Próby "Szewczyn" w Imparcie
Feministki to dziś bardzo aktywna grupa: ambitne, pewne siebie, chcą zmienić zasady rządzące męskim dotąd światem. To spostrzeżenie wykorzystał reżyser Stanisław Melski [na zdjęciu]. W jego adaptacji "Szewców" Witkacego sprawcami rewolucji nie są mężczyźni, ale właśnie kobiety
Spektakl "Szewczyny" powstaje na scenie Impartu. Tytuł to zbitka słów: szewcy i dziewczyny. - W tym roku mija 120 lat od urodzin Witkacego, ale rocznica nie jest zbyt hucznie obchodzona w Polsce.
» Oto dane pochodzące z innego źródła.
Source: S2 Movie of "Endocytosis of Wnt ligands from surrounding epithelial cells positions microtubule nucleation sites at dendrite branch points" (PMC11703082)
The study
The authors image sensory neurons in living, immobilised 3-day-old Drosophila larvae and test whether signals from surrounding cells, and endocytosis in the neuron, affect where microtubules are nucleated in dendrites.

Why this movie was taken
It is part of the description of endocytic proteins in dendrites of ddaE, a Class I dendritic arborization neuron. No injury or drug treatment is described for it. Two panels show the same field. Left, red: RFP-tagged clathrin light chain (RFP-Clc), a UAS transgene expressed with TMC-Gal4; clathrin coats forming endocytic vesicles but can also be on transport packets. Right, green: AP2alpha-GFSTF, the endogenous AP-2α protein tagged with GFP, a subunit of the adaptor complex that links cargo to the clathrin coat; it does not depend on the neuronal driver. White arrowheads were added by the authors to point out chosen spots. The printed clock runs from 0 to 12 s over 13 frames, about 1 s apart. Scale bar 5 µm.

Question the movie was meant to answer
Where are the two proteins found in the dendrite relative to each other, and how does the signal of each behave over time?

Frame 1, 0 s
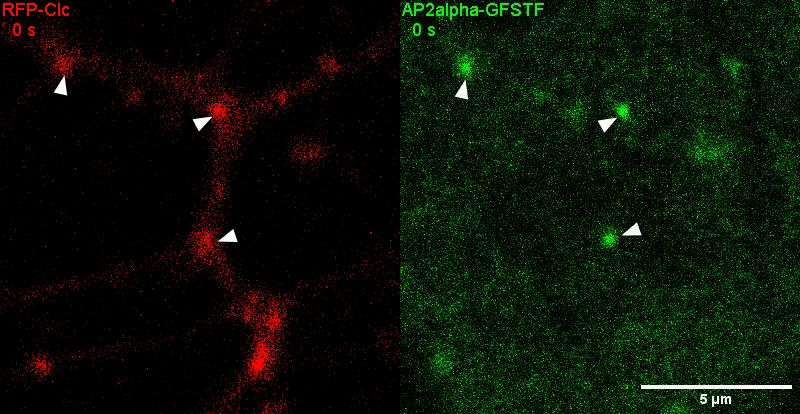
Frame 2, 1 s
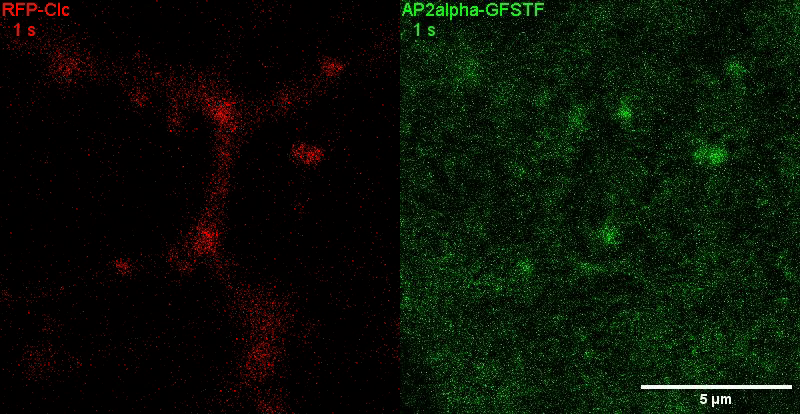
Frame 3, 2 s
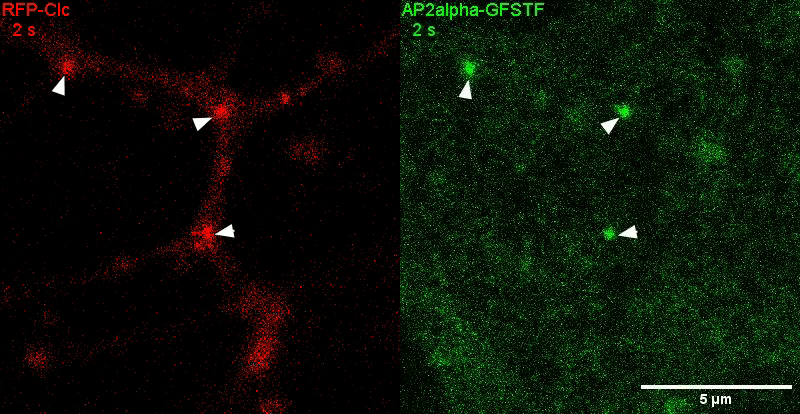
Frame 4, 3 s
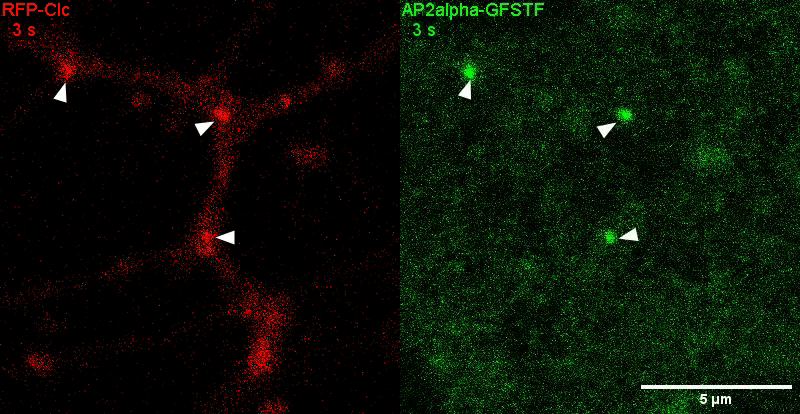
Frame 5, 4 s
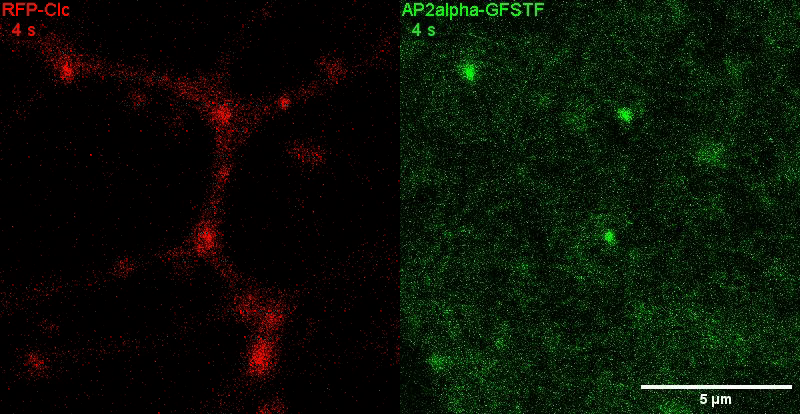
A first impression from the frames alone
Each of three probable branch points carries a single compact AP-2α focus that lasts the whole recording. Frames: each site has one AP-2α spot about 0.4 µm wide, close to the resolution limit, over a clathrin enrichment. None clearly travels, multiplies or disappears for good in 12 s, while the shaft between junctions has no comparable AP-2α spot. Clathrin is broader at the same places. Known: AP-2 binds PIP2 and cargo at the plasma membrane, and pits in cultured cells last about a minute, so 12 s of persistence alone is compatible with ordinary pits. Inference: one focus per junction, rather than scattered pits, suggests a local organiser that fixes a single uptake platform at a branch point. Such a platform could position other branch-point machinery, including endosomes or microtubule nucleation proteins. The arrowheaded sites were chosen by the authors, so enrichment is not established by this field alone.

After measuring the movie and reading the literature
Lasting endocytic spots sit at dendrite branch points
In one living fly sensory neuron, three of the four trunk branch points in view each hold one small, fixed spot of the endocytic adaptor AP-2 throughout a 12-second movie, a location the source paper already reports and counts.

Endocytic coats can be brief single pits or patches that stay in place. The first reader saw one lasting AP-2α spot at each of three probable branch points and inferred a local organiser.

The tests that would settle patch versus pit, namely minutes-long AP-2 imaging, AP-2 bleaching and super-resolution, cannot be run on these files. No other opened movie shows AP-2, and no organiser was manipulated.

The spots are real. Three of three arrowheaded sites, and three of four trunk junctions in view, carry one AP-2 focus, 0.3-0.5 µm wide, moving by only 0.02-0.04 µm. They are detected in all 13 frames, weakly at one site in frame 2, when the focus seems to shift. None of 313 tested shaft points has a comparable signal, and artificial spots at a third of natural brightness or less were recovered there.

Several measurements limit the claim. The lower trunk junction has strong clathrin but no AP-2 focus. Of the six strongest clathrin foci on the trunk and upper-right branch, only three carry AP-2, and one clathrin-only spot on a branch is itself fixed for the recording. Fainter AP-2 blobs on thin side branches may be out-of-focus foci. Clathrin in other movies forms several puncta at one junction: median 2-5 in five of five S5 junctions, and two of three arrowed S3 puncta, not all three, were detected in every frame.

The source paper already reports the finding with counts: AP-2 puncta at about 80% of branch points, most puncta at branch points, and most stationary clathrin puncta with AP-2. It reports clathrin puncta lasting 90 min, tests them with dynamin block and photobleaching, suggests membrane tension as a reason for the site and links it to Wnt signalling and nucleation. Stable endocytic zones at hippocampal spines and plaques in cultured cells are earlier relatives.

So the observation holds for these three sites, and a stable uptake site is supported mainly by the paper's clathrin data. An organiser that fixes a single platform is untested. What remains is a small lead: in nine of nine occupied junctions that I could read in the movie and Fig 4, there is one resolved AP-2 focus, with two of eleven junctions empty. These are chosen images, and one focus may contain several pits. Counting AP-2 foci per junction in z-stacks of many neurons would decide it.

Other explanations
1. A local organiser fixes one AP-2 platform per junction, about 10%. No test of an organiser exists here. For: occupied junctions show one resolved focus each, 3 of 3 in the movie, 4 of 4 in the Fig 4B zoom and 2 of 2 in Fig 4C by my reading. Against: 1 of 4 junctions here and 1 of 3 in Fig 4C have none; the paper gives about 80% occupancy; Clc is multiple at 5 of 5 S5 junctions; one focus can hide several pits below resolution.
2. Ordinary transient pits, about 8% for AP-2 taken alone. For: 12 s is shorter than a pit's life. Against: no rise and fall except the focus change in frame 2; related Clc puncta are reported to last 90 min.
3. More membrane or lower tension at wide junctions, without a specific organiser. As the sole account of the foci, about 5%: extra membrane predicts a broad rise, not 0.3-0.5 µm spots. As the reason for the site it is untested; the paper suggests it.
4. Bleed-through or autofluorescence, about 2%. Against: a bright Clc punctum with zero green, and AP-2 foci with a diffuse membrane marker.
Probabilities overlap, since 1 and 3 are possible causes of the best explanation.

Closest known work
PMC11703082 (source; opened, read in part) is nearest: same protein, neuron, sites and interpretation, with counts and the link to nucleation. Left as new: only the number of AP-2 foci per occupied junction.
PMC8813055 (opened, passages): stable endocytic zone in rat hippocampal spines; 68% of postsynaptic sites kept clathrin for 20 min, and β2-adaptin was persistent. Same idea of a fixed platform, at synapses in culture.
PMC2731173 (opened, passages): long-lived plaques versus short-lived pits, AP-2 in plaques; cultured non-neuronal cells.
PMC7067398 (opened, passages): Rab5 endosomes with Wnt proteins at ddaE branch points as nucleation sites; no AP-2 puncta in the passages returned.

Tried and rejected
Corrected from my first version: I had read Fig 4B as two AP-2 foci near one junction. Enlarged, the second focus sits at the base of a separate side branch, so it is a separate junction.
Bleed-through rejected. Drift at most about 3 px. Saturation negligible after arrowheads leave. Weak shaft detection rejected by injection. Arrowheads create false detections in frames 1, 3 and 4, so summary measures use frames 5-13. S4 automatic peak tracking discarded twice. S5 counts are threshold-dependent and include moving puncta.

Postanowiłem więc uczcić ją inscenizacją "Szewców", bo choć minęło ponad 70 lat od powstania tego dramatu, nie był on zbyt często wystawiany - mówi aktor i reżyser Stanisław Melski. - Kiedy powstawali "Szewcy", ruchy feministyczne były bardzo silne, kobiety zaczęły ubierać się po "chłopsku", ścinały włosy. Dziś też mamy wojujący feminizm, choć według mnie ta walka o równouprawnienie nie zawsze kobietom służy. Ale popieram feministki, przecież wszystkie role męskie w spektaklu powierzyłem kobietom.
Zmiany w tekście reżyser konsultował ze znanym witkacologiem Januszem Deglerem. - Profesor był zachwycony naszym pomysłem. Właściwie nie ma znaczenia, czy "Szewcy" dotyczą kobiet czy mężczyzn. Władza, pieniądze i seks równie mocno mogą omamić obie płcie.
Witkacowskich szewców: Jędrka, Sajetana, Józka zastąpiły szewczyny: Jędrka, Sajetania i Józka.
W spektaklu zobaczymy piękne, tryskające młodością i werwą studentki wrocławskiej szkoły teatralnej. - Szukając obsady, obejrzałem mnóstwo spektakli PWST, aż wybrałem odpowiednie aktorki - mówi Melski.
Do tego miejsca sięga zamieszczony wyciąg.